*** Opening LISTED RECORDS ***
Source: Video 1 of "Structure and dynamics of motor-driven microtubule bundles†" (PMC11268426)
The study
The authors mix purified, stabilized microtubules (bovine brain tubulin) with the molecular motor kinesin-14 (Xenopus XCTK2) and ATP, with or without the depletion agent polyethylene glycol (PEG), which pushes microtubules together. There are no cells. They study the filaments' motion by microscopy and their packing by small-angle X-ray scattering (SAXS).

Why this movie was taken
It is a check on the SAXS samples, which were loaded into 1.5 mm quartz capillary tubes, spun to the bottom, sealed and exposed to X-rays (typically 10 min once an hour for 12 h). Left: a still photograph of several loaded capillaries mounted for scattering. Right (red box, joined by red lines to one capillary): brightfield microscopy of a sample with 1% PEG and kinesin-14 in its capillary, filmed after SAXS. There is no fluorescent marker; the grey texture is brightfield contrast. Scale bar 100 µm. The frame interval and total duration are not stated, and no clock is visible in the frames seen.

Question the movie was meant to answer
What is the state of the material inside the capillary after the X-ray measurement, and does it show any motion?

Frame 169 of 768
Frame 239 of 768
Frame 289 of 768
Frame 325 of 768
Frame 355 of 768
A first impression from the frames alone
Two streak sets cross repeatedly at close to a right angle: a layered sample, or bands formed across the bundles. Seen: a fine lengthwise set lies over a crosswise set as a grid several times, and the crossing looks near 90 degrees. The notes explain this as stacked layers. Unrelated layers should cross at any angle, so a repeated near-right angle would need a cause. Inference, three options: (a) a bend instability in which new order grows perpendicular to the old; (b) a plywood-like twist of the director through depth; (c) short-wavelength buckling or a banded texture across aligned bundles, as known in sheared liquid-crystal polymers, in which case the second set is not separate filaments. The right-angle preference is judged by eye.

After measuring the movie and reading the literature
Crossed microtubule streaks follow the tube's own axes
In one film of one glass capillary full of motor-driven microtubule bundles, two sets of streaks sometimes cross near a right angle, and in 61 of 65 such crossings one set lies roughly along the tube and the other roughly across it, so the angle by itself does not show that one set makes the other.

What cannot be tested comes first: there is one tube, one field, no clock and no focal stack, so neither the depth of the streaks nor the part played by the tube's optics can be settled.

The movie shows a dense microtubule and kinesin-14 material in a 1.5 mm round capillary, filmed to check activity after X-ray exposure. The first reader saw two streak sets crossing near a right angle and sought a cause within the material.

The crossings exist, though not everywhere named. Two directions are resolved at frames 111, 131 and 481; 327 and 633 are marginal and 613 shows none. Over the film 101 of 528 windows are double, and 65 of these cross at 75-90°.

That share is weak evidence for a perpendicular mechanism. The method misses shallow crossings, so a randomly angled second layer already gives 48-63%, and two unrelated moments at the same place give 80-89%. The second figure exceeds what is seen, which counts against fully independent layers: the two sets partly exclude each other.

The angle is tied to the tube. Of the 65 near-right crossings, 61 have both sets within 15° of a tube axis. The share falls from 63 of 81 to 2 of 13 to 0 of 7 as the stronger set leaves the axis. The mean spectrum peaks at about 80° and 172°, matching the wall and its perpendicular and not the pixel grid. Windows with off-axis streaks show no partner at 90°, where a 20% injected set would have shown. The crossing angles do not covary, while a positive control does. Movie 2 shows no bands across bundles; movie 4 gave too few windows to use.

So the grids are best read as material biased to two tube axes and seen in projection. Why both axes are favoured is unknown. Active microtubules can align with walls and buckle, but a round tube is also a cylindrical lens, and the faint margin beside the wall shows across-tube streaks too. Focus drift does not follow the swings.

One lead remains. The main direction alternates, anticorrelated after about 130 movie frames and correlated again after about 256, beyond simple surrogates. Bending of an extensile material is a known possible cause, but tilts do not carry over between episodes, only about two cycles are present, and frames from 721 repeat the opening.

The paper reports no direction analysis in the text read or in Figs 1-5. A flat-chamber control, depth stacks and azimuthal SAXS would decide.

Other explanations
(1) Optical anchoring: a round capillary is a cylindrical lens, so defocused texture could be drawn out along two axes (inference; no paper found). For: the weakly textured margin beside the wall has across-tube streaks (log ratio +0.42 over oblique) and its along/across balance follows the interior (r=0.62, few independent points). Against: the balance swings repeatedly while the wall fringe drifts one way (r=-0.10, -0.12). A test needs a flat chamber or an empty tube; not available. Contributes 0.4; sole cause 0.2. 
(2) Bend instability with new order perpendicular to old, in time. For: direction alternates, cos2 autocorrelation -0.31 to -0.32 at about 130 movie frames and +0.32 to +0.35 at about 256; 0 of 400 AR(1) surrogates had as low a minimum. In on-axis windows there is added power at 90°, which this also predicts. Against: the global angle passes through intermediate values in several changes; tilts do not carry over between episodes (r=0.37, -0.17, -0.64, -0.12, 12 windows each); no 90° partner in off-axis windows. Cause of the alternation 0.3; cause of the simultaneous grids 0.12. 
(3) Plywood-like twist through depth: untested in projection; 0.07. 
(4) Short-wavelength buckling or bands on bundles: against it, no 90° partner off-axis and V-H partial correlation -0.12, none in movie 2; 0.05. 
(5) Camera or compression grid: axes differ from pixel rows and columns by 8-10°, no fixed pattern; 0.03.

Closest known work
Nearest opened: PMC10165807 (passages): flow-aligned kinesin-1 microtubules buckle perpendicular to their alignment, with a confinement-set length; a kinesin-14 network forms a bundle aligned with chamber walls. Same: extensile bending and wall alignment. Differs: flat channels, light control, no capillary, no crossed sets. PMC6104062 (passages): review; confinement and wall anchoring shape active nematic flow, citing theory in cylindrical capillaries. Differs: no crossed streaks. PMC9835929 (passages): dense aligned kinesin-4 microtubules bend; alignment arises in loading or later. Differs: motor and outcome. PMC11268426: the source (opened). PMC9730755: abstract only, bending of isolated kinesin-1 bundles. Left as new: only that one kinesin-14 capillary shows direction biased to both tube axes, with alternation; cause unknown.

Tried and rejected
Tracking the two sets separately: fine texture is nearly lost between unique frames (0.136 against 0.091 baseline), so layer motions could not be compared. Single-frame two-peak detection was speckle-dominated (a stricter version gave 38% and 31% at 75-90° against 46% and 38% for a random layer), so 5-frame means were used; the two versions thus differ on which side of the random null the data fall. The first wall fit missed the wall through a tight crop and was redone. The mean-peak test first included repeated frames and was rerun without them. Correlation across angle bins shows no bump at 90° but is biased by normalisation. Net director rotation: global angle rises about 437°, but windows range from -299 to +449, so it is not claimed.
*** Closing LISTED RECORDS ***
*** Opening LISTED RECORDS ***
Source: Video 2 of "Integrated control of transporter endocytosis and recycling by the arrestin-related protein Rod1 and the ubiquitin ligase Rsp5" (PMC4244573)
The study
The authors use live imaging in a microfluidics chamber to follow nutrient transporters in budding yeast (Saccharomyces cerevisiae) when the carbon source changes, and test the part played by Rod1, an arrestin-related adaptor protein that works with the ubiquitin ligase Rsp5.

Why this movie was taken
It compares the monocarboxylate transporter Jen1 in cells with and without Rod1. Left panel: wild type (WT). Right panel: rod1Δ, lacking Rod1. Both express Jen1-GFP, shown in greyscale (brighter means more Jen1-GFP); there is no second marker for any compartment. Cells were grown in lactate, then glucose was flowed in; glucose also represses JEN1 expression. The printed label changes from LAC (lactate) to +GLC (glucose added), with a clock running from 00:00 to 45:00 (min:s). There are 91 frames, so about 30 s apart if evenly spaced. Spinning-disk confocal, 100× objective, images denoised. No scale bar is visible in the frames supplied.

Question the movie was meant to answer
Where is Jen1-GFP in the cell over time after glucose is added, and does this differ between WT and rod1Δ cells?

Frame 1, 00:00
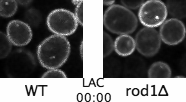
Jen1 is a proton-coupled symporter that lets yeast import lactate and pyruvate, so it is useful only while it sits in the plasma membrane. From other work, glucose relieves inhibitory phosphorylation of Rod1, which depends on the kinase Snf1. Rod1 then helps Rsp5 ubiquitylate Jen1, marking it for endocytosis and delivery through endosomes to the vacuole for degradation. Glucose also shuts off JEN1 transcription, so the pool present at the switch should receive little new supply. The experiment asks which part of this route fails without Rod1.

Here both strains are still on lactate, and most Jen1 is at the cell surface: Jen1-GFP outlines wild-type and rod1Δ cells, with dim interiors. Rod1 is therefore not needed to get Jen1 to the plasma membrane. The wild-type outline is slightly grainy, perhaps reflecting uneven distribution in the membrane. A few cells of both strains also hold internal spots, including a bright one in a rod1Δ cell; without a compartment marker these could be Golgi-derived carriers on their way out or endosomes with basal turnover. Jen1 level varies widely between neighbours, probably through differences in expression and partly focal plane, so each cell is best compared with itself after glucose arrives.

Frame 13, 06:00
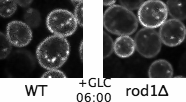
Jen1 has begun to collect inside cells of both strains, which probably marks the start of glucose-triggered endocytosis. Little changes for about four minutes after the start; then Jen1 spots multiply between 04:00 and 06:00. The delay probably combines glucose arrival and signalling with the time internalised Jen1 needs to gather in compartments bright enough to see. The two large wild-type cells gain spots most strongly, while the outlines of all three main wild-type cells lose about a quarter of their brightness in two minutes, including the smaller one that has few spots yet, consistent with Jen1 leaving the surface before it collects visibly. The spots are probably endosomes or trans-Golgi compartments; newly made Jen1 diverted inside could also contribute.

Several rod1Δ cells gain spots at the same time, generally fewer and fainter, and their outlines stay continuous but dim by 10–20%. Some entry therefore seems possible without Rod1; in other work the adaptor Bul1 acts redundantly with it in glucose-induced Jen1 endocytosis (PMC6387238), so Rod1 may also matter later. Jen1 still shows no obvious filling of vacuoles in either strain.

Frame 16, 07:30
*** Closing LISTED RECORDS ***
• DIRECTIONS
Which lines in the entries above contain "Video"? Pull each of them out.

• WRITTEN RESPONSE
Source: Video 1 of "Structure and dynamics of motor-driven microtubule bundles†" (PMC11268426)
Source: Video 2 of "Integrated control of transporter endocytosis and recycling by the arrestin-related protein Rod1 and the ubiquitin ligase Rsp5" (PMC4244573)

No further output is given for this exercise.